The MCAT (Medical College Admission Test) is a standardized, multiple-choice examination designed to assess the examinee's problem solving, critical thinking, and knowledge of science concepts and principles prerequisite to the study of medicine. Scores are reported in Physical Sciences, Verbal Reasoning, and Biological Sciences.

Most U.S. medical schools and many Canadian schools require applicants to submit MCAT exam scores. Many schools do not accept MCAT exam scores that are more than three years old.

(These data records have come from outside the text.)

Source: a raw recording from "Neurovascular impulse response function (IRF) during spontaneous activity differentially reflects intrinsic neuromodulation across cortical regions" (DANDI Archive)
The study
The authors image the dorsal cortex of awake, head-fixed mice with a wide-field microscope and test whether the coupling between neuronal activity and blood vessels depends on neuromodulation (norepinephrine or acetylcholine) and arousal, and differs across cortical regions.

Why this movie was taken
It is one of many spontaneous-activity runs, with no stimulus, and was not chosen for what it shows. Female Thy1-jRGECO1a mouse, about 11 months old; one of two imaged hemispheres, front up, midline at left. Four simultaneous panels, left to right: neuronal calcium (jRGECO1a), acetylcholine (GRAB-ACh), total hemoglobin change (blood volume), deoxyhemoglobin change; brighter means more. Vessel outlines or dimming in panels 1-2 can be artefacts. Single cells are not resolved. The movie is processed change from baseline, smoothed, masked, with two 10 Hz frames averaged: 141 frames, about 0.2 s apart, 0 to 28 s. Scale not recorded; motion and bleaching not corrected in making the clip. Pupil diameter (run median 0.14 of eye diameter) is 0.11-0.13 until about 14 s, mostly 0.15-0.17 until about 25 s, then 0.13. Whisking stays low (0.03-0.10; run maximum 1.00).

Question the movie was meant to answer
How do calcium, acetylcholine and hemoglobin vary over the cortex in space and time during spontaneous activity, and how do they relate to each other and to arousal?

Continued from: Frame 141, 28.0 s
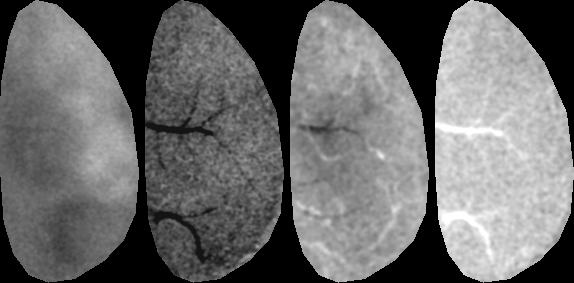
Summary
Excitatory neurons switch rapidly between activity and silence through connected networks, arterioles set blood inflow, and veins show how far supply exceeds oxygen use. At small pupil, neurons paused by territory: silence reached the back of the cortex 0.2-0.4 s after the front (7.0-7.4 s) and mostly lifted by 8.0 s; a deeper pause came at 9.4 s. Blood volume drifted more slowly, with hyperemia near 6.8 s and a milder, mainly frontal one near 11.2 s, where frontal neurons were active.

At 14.2 s, as the pupil began dilating, medial-central neurons discharged together. Blood volume rose from 14.6 s and peaked at 15.2 s. A second discharge at 16.0 s was followed by a smaller rise at 16.6 s, and a cortex-wide activation at 20.2 s by filling at 20.6-20.8 s. Blood also filled at 19.0 and 24.4 s and emptied at 17.8, 22.7 and 27.0 s. These swings were over twice as large as before 14 s. Deoxyhemoglobin usually followed by about 0.6 s, lowest near 17.2, 21.0 and 25.0 s and highest near 23.3 and 27.6 s. GRAB-ACh was higher after 14.2 s and fell after 25 s.

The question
This movie answers it partly. Calcium is regional and changes within 0.2-0.6 s; hemoglobin is broader and slower, and deoxyhemoglobin trails it. Blood volume follows calcium well beyond one burst: it correlates best about 0.4 s later, and a calcium response that is positive to about 1.2 s and then negative predicts left-out stretches (r about 0.7; shifted calcium gives under 0.5 in 95% of cases). After the 14.2 s burst the filling even matches the calcium map. The clear exception is the refill of 18.0-19.0 s, which precedes activity; those from 22.8 and 27.0 s start together with it.

GRAB-ACh mirrors deoxyhemoglobin with no lag (r about -0.9), so absorption may cause much of its variation. Its focal rises at 14.2 and 16.2 s exceed expected crosstalk, and its falls after 20.8 and 25.2 s exceed the deoxyhemoglobin change, so some release changes are likely. Larger swings accompany pupil dilation, yet continue into constriction. One dilation, without strong whisking, cannot establish an arousal effect or regional coupling differences.

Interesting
1. Medial-central neurons discharged in large domes at 14.2 and 16.0 s. These could be arousal-linked bursts or interictal-like events, as known in some GCaMP6 mice (PMC5604087). The discharge is clear; its nature is uncertain. Simultaneous electrophysiology, and counting events across runs and in wild-type mice, would separate these.

2. After 14 s both blood volume and overall calcium recur at roughly 4-5 s. Blood may inherit a neuronal rhythm, or vasomotion and neurons may share a driver such as neuromodulation; the early refill at 18-19 s shows that surface calcium is not everything. Three or four cycles are few. Measuring arteriole diameter while silencing neurons or blocking adrenergic and cholinergic receptors would test this.

3. Similar silences recurred in the same territories: an oblique frontal strip at 9.2 and 11.6 s, and a frontolateral-to-medial band at 21.6 and 26.0 s, resembling 7.0 s. They occur at small and dilated pupil. Fixed connectivity may shape local "down" states. Recurrence is fairly sure; the mechanism is a guess. Clustering silences across runs, with laminar recordings and local or thalamic inactivation, would test it.

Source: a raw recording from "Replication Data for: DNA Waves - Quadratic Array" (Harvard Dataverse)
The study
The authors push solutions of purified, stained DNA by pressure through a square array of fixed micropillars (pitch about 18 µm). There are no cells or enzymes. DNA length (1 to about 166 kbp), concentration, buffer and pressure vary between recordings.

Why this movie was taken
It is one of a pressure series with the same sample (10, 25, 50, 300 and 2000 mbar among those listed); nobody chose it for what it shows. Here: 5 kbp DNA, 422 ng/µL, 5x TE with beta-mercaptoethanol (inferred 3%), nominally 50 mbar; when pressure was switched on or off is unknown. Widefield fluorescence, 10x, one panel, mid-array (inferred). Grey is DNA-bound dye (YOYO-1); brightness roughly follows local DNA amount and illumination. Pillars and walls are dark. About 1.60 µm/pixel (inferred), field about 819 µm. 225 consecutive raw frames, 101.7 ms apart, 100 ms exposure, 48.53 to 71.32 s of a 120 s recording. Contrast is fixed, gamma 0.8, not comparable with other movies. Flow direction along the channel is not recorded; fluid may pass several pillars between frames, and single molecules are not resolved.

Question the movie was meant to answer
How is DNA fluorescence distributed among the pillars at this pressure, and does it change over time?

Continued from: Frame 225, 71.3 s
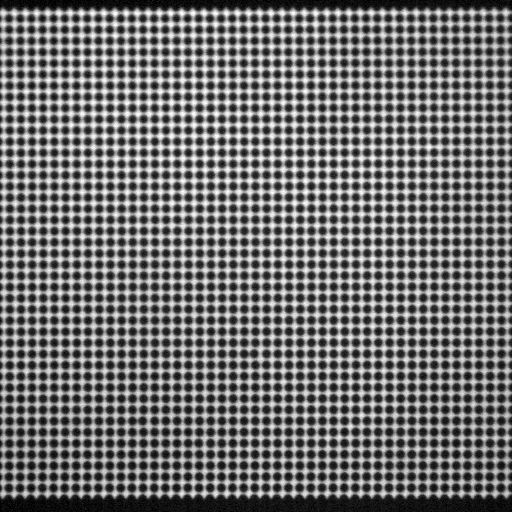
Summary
The system is a solution of stained 5 kbp DNA, close to the concentration where coils start to overlap, among rigid pillars. Its coils should be a few tenths of a micrometre across, far smaller than the gaps of about 4 µm (PMC10893274), and hardly entangled. Flow past pillars would stretch them, but chains this short should recoil within about 2–30 ms (my estimate). Elastic stress can build up only if coils are deformed again before they relax. In other work, longer DNA at high concentration forms waves of DNA concentration in such arrays (PMC10603618).

Here the solution was flowing, but slowly. A faint mottling of the YOYO-1 signal, about a quarter of a percent, moved one way along the lanes at a steady 20–30 µm/s from 48.5 to 71.3 s, while the pockets between successive pillars were nearly still. A coil therefore took more than half a second to pass each pillar, many times its expected recoil time. DNA was almost evenly distributed and stayed so at 56.4, 62.5, 68.3 and 71.3 s, without waves, sharp bands or strongly depleted zones. Slow flow and quick recoil, together with repulsion between like-charged chains, probably explain this, although stretching itself was not visible.

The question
At nominally 50 mbar, DNA fluorescence is nearly uniform from pore to pore, and its distribution changes very little from 48.5 to 71.3 s. The pattern of bright pores and dimmer gaps is geometry and blur. The gentle dimming toward one wall is probably only partly illumination: across recordings of this array the profile along the lanes is the same within about 1%, but the wall-to-wall profile differs by several percent, so steady sideways differences in DNA concentration are likely. The one change over time is slow and tiny: the middle lanes gained about 0.3% relative to lanes nearer both walls. The movie answers clearly for strong, broad redistribution, which would have stood out: at 300 mbar some lanes change by 2% in a similar time. It answers only partly overall, because faster, finer or vertical variations could be hidden.

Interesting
1. The faint mottling acts as a natural flow tracer. It probably comes from random crowding of coils, and its speed does not follow nominal pressure: roughly 100 µm/s at 10 mbar and 4 µm/s at 25 mbar. I am confident of the motion here, less so of its source. Add tracer beads and log the pressure, so that each recording can be ranked by measured speed.

2. The sideways DNA profile differs between recordings and drifts slowly here. Similar stripes in other work were attributed to sample concentration fluctuations and focusing in the inlet channels (PMC10893274). Confidence is moderate. Image the inlet and the array together, and flat-field with free dye.

3. One pillar in the half nearer the dimmer wall stands nearly 2 µm out of line along its lane, narrowing one gap and widening the other, and DNA does not collect there. Both gaps lie in sheltered fluid between successive pillars, so this tests snagging only weakly. Compare the same site with longer DNA.

4. YOYO-1 signal shows no loss over 22.8 s and rises by about 0.5%. About a third of the field was never refilled, so bleaching must be slow; the rise could be lamp drift or richer inflow. Compare with pressure off.

MCAT Prep Section Comparisons

  Section # Of Questions Time Allowed Details Score Range  
  Section # Of Questions Time Allowed Details Score Range  
  Physical Sciences 52 70 min Tests math skills, physics, and general chemistry 1-15  
  Biological Sciences 52 70 min Tests basic biology and organic chemistry 1-15  
  Verbal Reasoning 40 60 min Similar to reading comprehension sections on other standardized tests, such as the SAT or the ACT 1-15  
  Trial Section (Optional, Unscored) 32 45 min Helps the AAMC determine value of future test questions. Volunteers will receive a $30 Amazon gift card You will recieve feedback on your answers  
  Totals (not including optional section) 144 3 Hours and 20 Minutes   Total Score Range: 3-45  

***Important information: MCAT Content Changes***

What will be different about the MCAT in 2014-January 2015?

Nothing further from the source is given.